Over the last four months, counties have not received their equitable share from the national government. The delays undermine county governments.
The 2010 Constitution introduced a two-tier system of government that comprised the national government and 47 county governments. The devolved system of government is a core pillar in the Constitution and implementation of devolution brought about a major shift in allocation of national resources, and consequently improved access to government services for all Kenyans. It outlines how resources are to be shared between two levels of government.
Despite well-formulated guidelines, we are witnessing a subversion of devolution through systematic under-allocation of funds. In recent weeks, the country has seen a deliberate effort to frustrate the fair and equitable share of revenue to the devolved units.
At the centre of this drive to reverse gains made on devolution, is the Division of Revenue Bill (DoRB) 2023. The National Assembly’s proposed Equitable Share for FY 2023/24 of Sh385 billion is equivalent to 23.03 per cent of the last audited accounts (Sh1,673,715 million for FY 2019/20). The National Treasury argues that the proposed allocation meets the requirement of Article 203 (2) of the Constitution which states that equitable share allocation to counties should not be less than 15 per cent of the last audited revenue. On the other hand, the Commission for Revenue Allocation (CRA) formula to calculate counties equitable share is informed by the actual performance of revenues. The Commission recommends an increment in the allocation to each level of government for the financial year 2023/24. Therefore, the national government allocation should be increased from Sh1,814.8 billion to Sh2,150.3 billion and county governments’ allocation should be increased from Sh370b to Sh407 billion.
County governments, especially those in urban areas like Mombasa, are grappling with insufficient financing and lack of cooperation from national government agencies.
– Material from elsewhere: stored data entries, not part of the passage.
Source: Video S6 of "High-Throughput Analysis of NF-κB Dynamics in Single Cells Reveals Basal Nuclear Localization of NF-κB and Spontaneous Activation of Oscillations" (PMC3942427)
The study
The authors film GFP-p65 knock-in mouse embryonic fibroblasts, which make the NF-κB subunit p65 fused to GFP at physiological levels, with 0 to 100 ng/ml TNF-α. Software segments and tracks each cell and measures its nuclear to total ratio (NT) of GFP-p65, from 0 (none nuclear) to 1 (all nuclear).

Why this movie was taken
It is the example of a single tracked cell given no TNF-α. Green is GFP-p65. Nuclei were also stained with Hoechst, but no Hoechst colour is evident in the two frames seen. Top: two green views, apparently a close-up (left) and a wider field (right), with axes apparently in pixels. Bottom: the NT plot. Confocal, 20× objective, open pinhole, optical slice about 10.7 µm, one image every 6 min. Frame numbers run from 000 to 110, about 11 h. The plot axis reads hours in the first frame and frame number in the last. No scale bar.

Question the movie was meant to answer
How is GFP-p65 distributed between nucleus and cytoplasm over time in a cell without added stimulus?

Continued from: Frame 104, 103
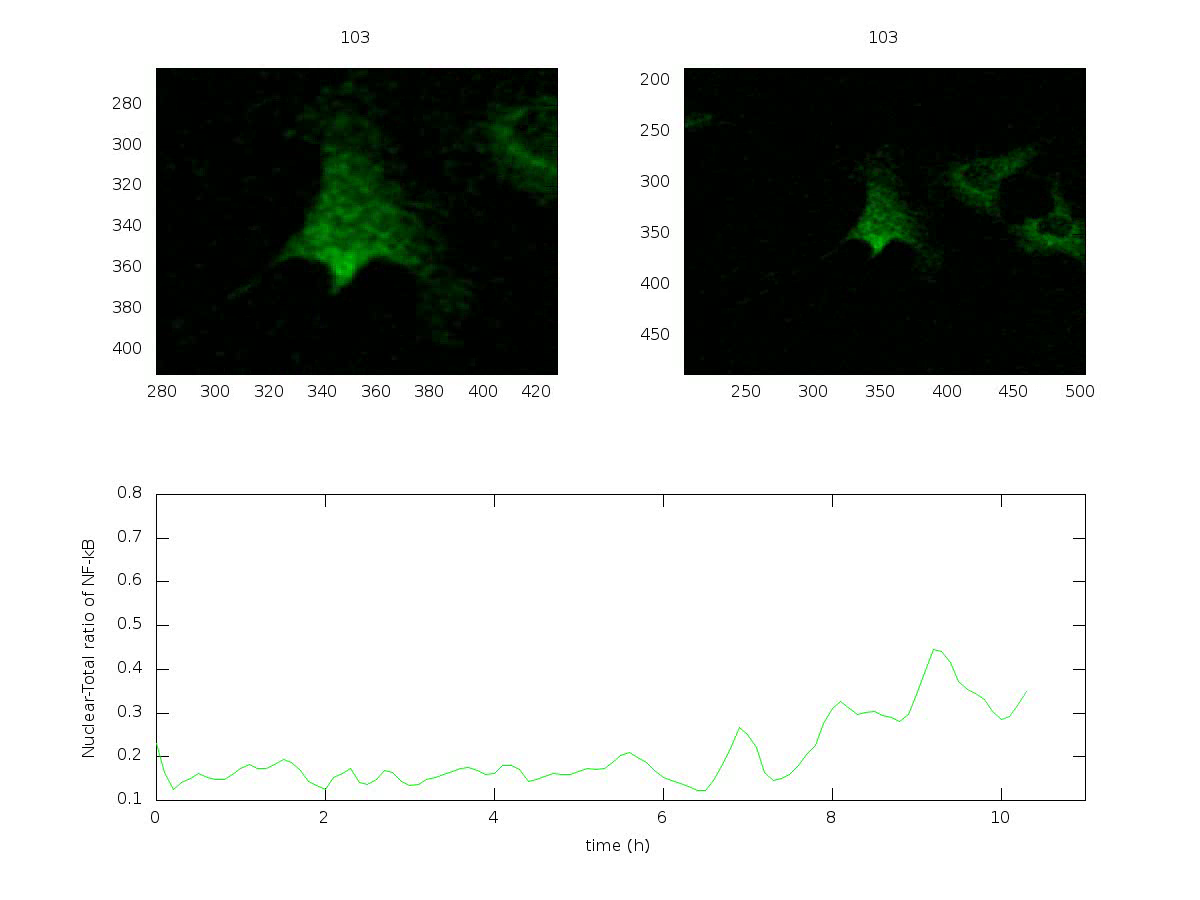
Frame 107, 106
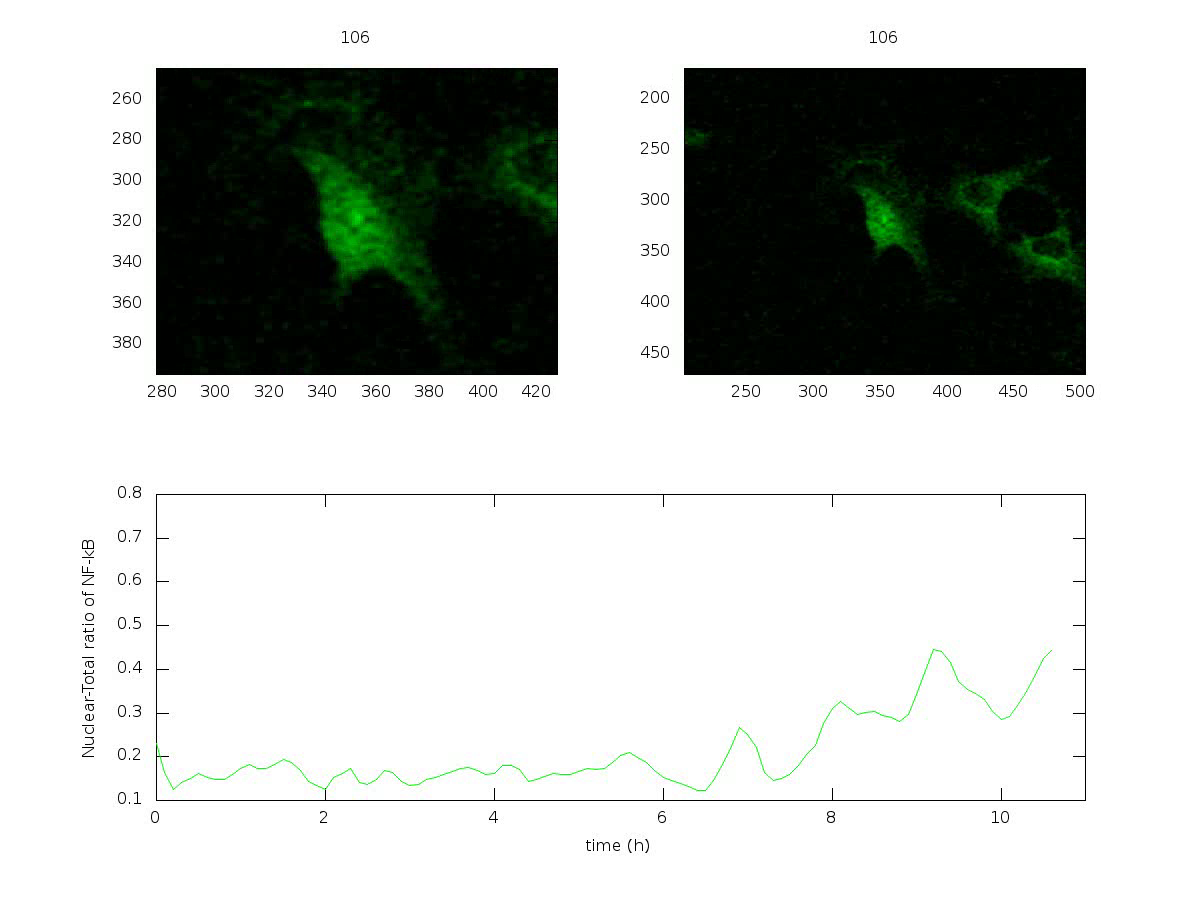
The fibroblast drives NT back to its earlier maximum, suggesting a second episode of p65 entry without added TNF-α. NT climbs from about 0.35 to 0.445 by 10.6 h, with a smaller last step. The brightest GFP-p65 moves from the recoiled tail at 103 to the middle of the body by 105 and 106, where nuclear p65 would lie. There it is about 1.75 times as bright as the surrounding cytoplasm, comparable with 093, although no sharp nuclear boundary or dark nucleolar spots appear to confirm that the light is nuclear. If p65 is returning, decay of newly made IκBα while basal IKK stays active could explain it. Two high rises about 1.4 h apart hint at delayed feedback, but do not establish oscillation. Both neighbours still exclude p65 from their nuclei.

The tail stub merges into the body by 104, and the side arm disappears between 104 and 105, probably as its adhesion releases. The body then narrows and brightens, which may exaggerate the later rise but not its start. It moves forward, behind a faint arc that is probably a thin leading margin.

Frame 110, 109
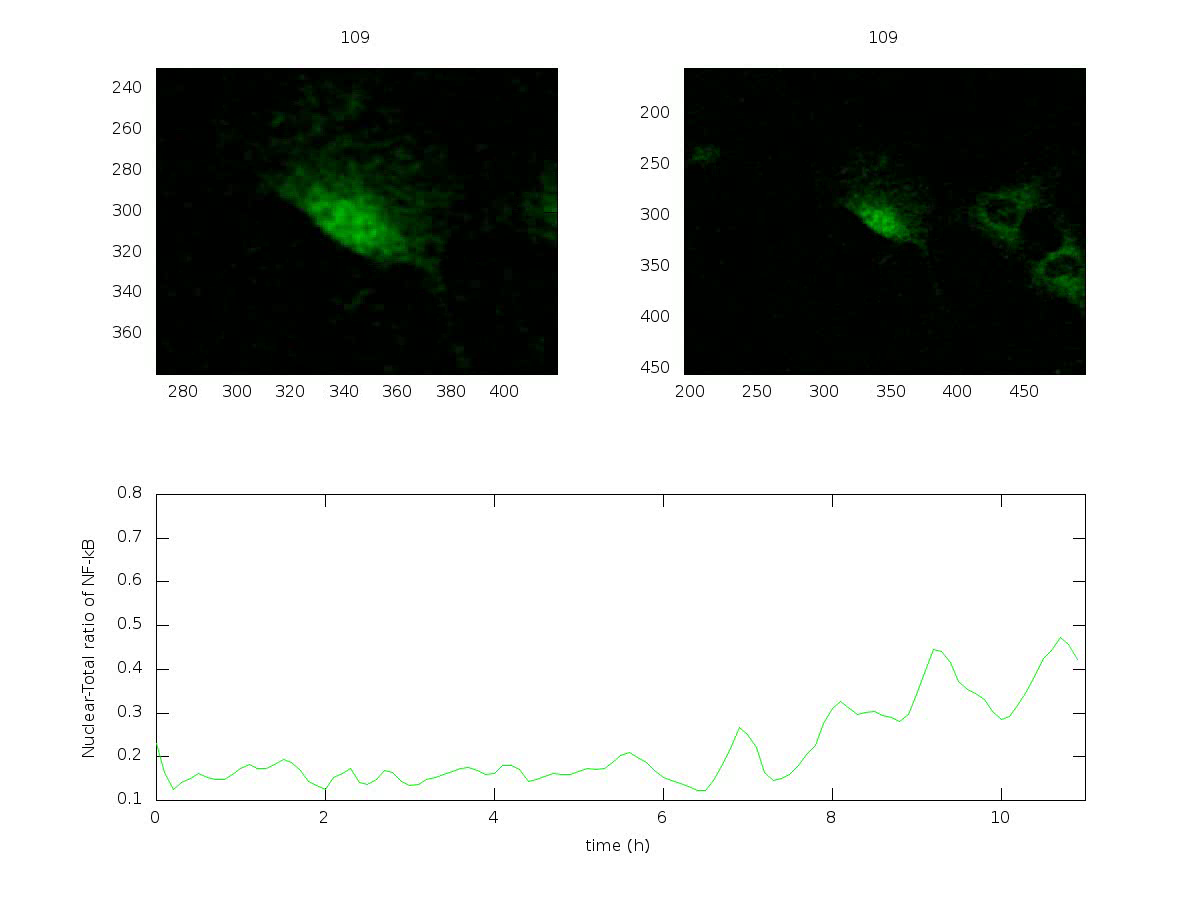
The fibroblast completes a second high rise in nuclear p65 and starts to reverse it, still without added TNF-α. NT peaks near 0.47 at 10.7 h, slightly above the first high peak, then falls to about 0.42 by 10.9 h. At clock 108 a compact, rounded domain containing darker spots, probably the nucleus with nucleoli, outshines the cytoplasm even more than at 093, by about 2.3 times. This strengthens the case for p65 re-entry, although NT has already begun to fall. By 109 the domain is dimmer and less distinct, consistent with export by newly made IκBα, but body flattening could contribute. The high peaks lie about 1.5 h apart. That matches the 90-minute interval most common in TNF-stimulated GFP-p65 fibroblasts in one study (PMC4798970), though another found a median period of 2.2 h (PMC2747007), and two peaks cannot establish sustained oscillation. Both neighbours still exclude p65.

The cell also draws in one of its two rear points and thins the other into a strand. Its probable nucleus advances more than half its length behind a broad, faint front.

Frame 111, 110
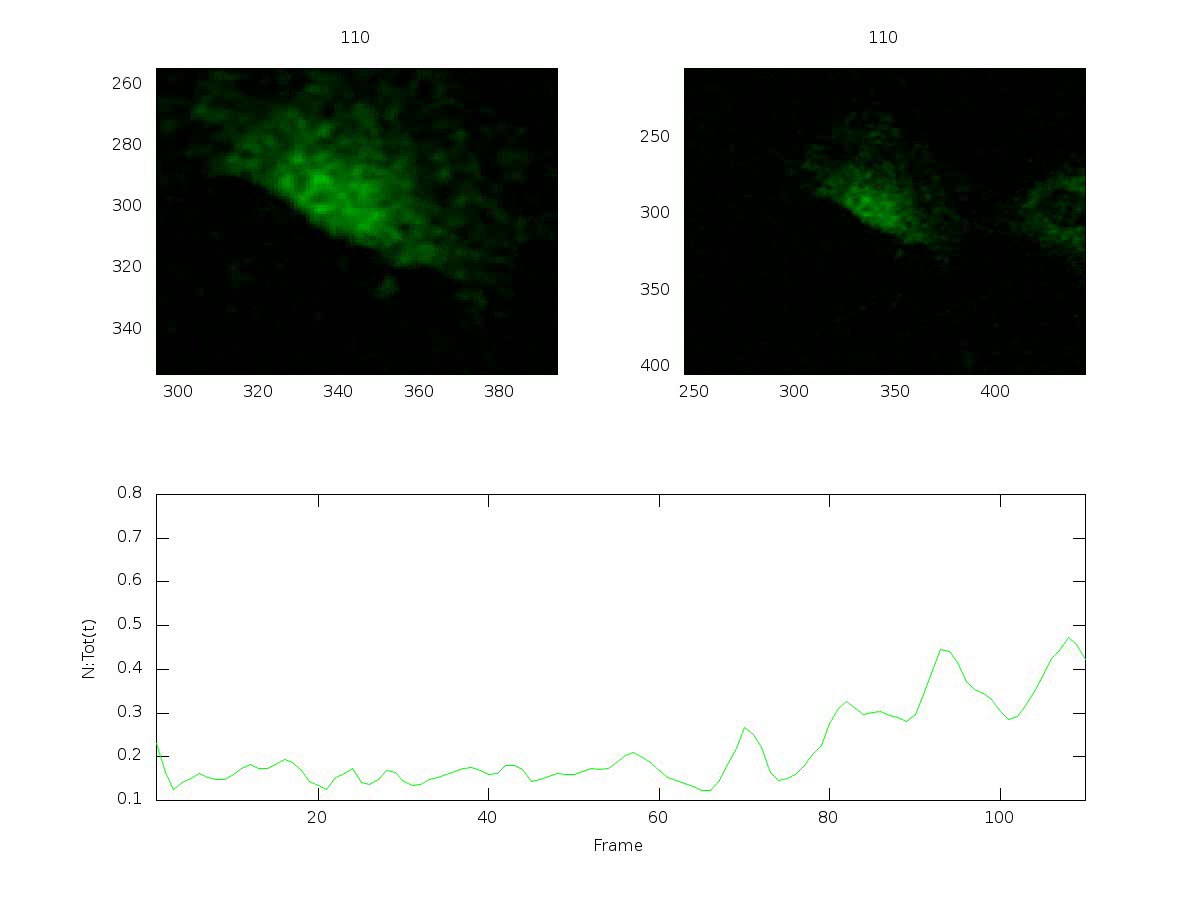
The fibroblast ends the recording with much of its p65 still apparently nuclear rather than restored to resting retention, although the last image adds no new NT value. The plot is only redrawn by frame number and still ends near 0.42, the value already reached at 109. The central domain stays roughly 1.6 to 1.7 times brighter than its surroundings, and no dark nucleus reappears. It dims by about a tenth, but so does the neighbour, so the last image gives no sign of further p65 export. That neighbour still excludes p65 from its nucleus.

The body shifts forward by about a third of a nuclear length, and the rear strand is no longer traceable, either released or too faint to see.

Overall, this unstimulated cell keeps p65 mainly cytoplasmic for about 6.5 h, then raises NT irregularly to two high peaks, comparable with the first peak of the paper's example non-oscillating cell given 1 ng/ml TNF-α. That supports spontaneous, cell-specific p65 entry, but one cell cannot identify its trigger or establish sustained oscillation.

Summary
In resting fibroblasts generally, IκB holds p65 in the cytoplasm. IKK signalling destroys IκBα, p65 enters the nucleus, and newly made IκBα later brings it back out. This unstimulated cell keeps p65 mainly cytoplasmic for about 6.5 h: its nucleus is usually dark, and NT stays near 0.12–0.21 after an initial 0.23. Meanwhile it extends and retracts arms, snaps in its tail at 2.7 h and appears to reverse polarity. NT rises briefly to 0.27 at 6.9 h, then retention returns by 7.2 h. From about 7.8 h the cell migrates rapidly while NT climbs to 0.325 at 8.1 h, when the nucleus is about as bright as the cytoplasm, and to 0.445 at 9.2 h, when it outshines the cytoplasm. NT falls to 0.285 at 10.0 h, peaks again near 0.47 at 10.7 h and ends near 0.42. IκBα feedback could explain the partial falls, but IκBα and IKK were not imaged.

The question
Without TNF-α, this cell keeps most p65 cytoplasmic for about 6.5 h, then shifts it irregularly into the nucleus. NT never reaches 0.5, but that does not make the response weak: the paper's example non-oscillating cell given 1 ng/ml TNF-α first peaks at about 0.445, and its example oscillating cell given 10 ng/ml at 0.54. The dark nuclei at 027 and 072 show retention clearly. The bright domains with nucleolus-like spots at 091–093 and 108 are the best evidence of entry; 101 shows partial recovery, and 110 ends without a dark nucleus. Exact NT values are less certain, because Hoechst is not visible and a thick optical slice mixes nuclear and cytoplasmic light while the cell changes thickness. One cell cannot show how common this is; an earlier study saw no translocation in untreated cells of this kind (PMC2747007).

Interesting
1. NT peaks at about 6.9, 8.1, 9.2 and 10.7 h, each higher than the last. This could be noisy IκBα feedback under rising basal IKK activity. I am fairly confident of the two later entries, but not of oscillation. Film many unstimulated cells for longer with a separate nuclear marker, with and without IKK inhibitor.

2. Late neighbours exclude p65 while this cell does not (099–109). Cell-specific IκB or IKK levels, or unequal sensitivity to secreted factors, could explain it; about 3% of unstimulated 3T3 fibroblasts secrete TNF-α (PMC3855823), so the cell might even stimulate itself. Light stress is less likely, given published imaging controls (PMC4798970). I am fairly sure of the difference, not its cause. Block TNF and IL-1 receptors, vary light dose, and stain IκBα after filming.

3. The nucleus moves less than its own length, net, between 2.7 and 7.2 h, then about six lengths by 10.1 h, as NT rises. Migration and p65 may be linked, or share a trigger. The timing is clear; causation is a guess. Inhibit IKK or myosin separately and measure both.

In Mombasa, within days of my assumption of office, the Kenya Revenue Authority placed a caveat on our bank accounts owing to delayed remittance of tax deductions, yet the national government was three months in arrears with the disbursement of the equitable share.
Moreover, national government institutions have neither paid land rates nor Contribution in lieu of Rates since the advent of devolution yet land rates is one of the most fundamental sources of own source revenue for counties.
In Mombasa, there are a number of state corporations undertaking construction projects without seeking approval from the county as provided for in Schedule Four of the Constitution thus further denying us revenue.
The most glaring example of this lack of equity in revenue is that of gambling; the county government is paying salaries to a tune of Sh18 million annually for gaming staff who inspect casinos against paltry revenue amounting to Sh4 million from Single Business Permit fees, yet the government draws Sh100 million in revenue as Excise Tax from these same casinos.
As Mombasa Governor, I am sounding the alarm. Devolution is under siege. It is systematic and well thought out. I call upon the Senate, to play its rightful role and bring a stop to this.